Green函数自作用单元积分奇异项的简洁闭式

Compact closed forms for integral singularity of self-reaction elements of Green′s functions

首先分析电磁场数值分析中经常遇到的二维交变场Green函数矩形自作用单元积分 ,导出了八阶解析近似公式 ,同时还给出了积分奇异项的等积圆变换简洁闭式。在此基础上 ,给出了三维Green函数中任意三角形单元和立方体自作用单元积分奇异项的等积变换简洁闭式。从计算结果可见 ,这些解析闭式简洁且精度较高 ,为电大尺寸目标的分析提供了理论基础 。

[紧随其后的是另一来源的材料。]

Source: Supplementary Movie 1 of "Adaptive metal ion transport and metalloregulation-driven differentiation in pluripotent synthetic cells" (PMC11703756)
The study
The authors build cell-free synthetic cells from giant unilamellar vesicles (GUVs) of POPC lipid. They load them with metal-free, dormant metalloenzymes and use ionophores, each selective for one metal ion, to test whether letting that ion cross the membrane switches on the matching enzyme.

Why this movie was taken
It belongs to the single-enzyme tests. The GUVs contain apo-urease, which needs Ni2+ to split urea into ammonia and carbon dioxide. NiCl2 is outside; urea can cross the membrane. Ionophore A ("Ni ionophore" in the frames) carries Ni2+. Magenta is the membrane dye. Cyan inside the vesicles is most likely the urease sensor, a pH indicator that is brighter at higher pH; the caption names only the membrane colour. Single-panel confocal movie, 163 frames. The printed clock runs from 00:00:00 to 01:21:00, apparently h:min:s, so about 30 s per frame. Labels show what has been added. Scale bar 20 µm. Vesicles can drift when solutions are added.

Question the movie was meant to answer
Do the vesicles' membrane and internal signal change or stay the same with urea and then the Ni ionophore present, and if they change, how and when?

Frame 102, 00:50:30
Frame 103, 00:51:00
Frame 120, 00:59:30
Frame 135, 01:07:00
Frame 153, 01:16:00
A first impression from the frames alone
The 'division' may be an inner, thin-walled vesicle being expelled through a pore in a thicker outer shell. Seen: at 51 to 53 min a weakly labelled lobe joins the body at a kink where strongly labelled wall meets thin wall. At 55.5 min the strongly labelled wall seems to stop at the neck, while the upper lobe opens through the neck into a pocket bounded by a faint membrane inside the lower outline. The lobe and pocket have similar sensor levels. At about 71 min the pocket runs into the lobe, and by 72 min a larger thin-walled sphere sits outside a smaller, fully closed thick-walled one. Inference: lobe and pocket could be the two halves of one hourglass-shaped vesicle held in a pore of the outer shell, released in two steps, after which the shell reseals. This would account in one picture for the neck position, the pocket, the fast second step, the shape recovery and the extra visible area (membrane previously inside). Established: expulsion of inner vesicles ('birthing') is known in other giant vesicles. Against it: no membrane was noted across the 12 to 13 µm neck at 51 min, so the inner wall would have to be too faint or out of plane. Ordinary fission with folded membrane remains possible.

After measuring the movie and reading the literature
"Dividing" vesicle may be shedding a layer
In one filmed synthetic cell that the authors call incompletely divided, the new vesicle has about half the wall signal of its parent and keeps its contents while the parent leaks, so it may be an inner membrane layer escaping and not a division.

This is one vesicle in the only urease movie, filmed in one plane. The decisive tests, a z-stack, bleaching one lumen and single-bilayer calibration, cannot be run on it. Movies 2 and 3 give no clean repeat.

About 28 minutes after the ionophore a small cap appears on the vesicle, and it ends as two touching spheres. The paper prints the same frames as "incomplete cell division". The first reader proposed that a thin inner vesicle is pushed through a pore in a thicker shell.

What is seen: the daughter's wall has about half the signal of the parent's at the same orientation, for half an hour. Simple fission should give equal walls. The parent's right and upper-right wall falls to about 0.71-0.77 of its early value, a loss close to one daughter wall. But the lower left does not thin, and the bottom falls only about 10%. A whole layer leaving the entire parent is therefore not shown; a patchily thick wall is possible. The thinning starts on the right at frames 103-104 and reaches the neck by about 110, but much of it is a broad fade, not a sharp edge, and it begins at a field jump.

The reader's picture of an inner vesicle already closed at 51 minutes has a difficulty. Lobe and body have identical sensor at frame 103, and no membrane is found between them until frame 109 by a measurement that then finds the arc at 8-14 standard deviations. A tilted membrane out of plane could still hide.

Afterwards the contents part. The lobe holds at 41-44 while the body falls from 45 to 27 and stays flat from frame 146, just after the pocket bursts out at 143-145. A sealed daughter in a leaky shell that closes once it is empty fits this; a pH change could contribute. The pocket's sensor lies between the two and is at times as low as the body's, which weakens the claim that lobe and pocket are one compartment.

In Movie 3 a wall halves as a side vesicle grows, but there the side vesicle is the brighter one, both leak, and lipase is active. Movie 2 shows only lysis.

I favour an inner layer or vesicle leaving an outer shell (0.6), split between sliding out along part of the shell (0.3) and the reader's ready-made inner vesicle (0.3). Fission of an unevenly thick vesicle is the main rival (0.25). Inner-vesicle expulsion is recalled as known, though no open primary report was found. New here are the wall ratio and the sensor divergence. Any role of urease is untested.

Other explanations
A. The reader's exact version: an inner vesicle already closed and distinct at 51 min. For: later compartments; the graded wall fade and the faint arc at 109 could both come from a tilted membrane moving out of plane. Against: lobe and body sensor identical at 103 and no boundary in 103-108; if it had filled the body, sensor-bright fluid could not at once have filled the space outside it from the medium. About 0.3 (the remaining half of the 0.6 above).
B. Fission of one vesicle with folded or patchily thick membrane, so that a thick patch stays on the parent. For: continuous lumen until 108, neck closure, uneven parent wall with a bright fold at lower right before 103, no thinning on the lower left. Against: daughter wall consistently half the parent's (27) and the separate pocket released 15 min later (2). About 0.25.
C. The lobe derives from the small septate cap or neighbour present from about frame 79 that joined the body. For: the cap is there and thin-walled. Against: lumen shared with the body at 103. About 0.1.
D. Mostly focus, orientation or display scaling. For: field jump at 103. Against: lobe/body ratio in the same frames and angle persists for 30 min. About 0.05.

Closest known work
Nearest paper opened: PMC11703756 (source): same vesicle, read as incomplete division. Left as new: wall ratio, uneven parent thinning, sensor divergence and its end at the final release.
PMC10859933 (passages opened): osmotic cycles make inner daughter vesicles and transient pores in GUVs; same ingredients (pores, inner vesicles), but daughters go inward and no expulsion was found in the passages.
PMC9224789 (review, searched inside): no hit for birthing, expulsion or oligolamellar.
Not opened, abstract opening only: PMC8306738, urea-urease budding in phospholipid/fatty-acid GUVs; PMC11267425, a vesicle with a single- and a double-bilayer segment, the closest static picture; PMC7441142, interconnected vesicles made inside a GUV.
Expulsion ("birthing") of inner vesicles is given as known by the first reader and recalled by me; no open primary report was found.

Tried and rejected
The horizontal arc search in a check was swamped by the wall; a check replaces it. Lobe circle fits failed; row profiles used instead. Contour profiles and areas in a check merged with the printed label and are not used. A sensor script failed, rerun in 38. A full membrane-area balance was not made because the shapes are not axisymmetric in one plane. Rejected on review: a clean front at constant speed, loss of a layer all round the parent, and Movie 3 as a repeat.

This paper begins with the integral of rectangular self-reaction elements of Green's functions in two-dimensional alternating fields, followed by a derivation of the eight-order analytic approximate formulations, and a compact closed-form for the integral singularity is also presented by using equal-area approximation. On this base, the compact closed forms for the integral singularities of the triangular and the cubic self-reaction elements of three-dimensional Green′s functions are derived by using equal-area circle and equal-volume sphere transformation, respectively. From the computational results, we see that these compact closed forms are of simplicity and high accuracy, which may be applied to the fast computation of the large electric dimension objects.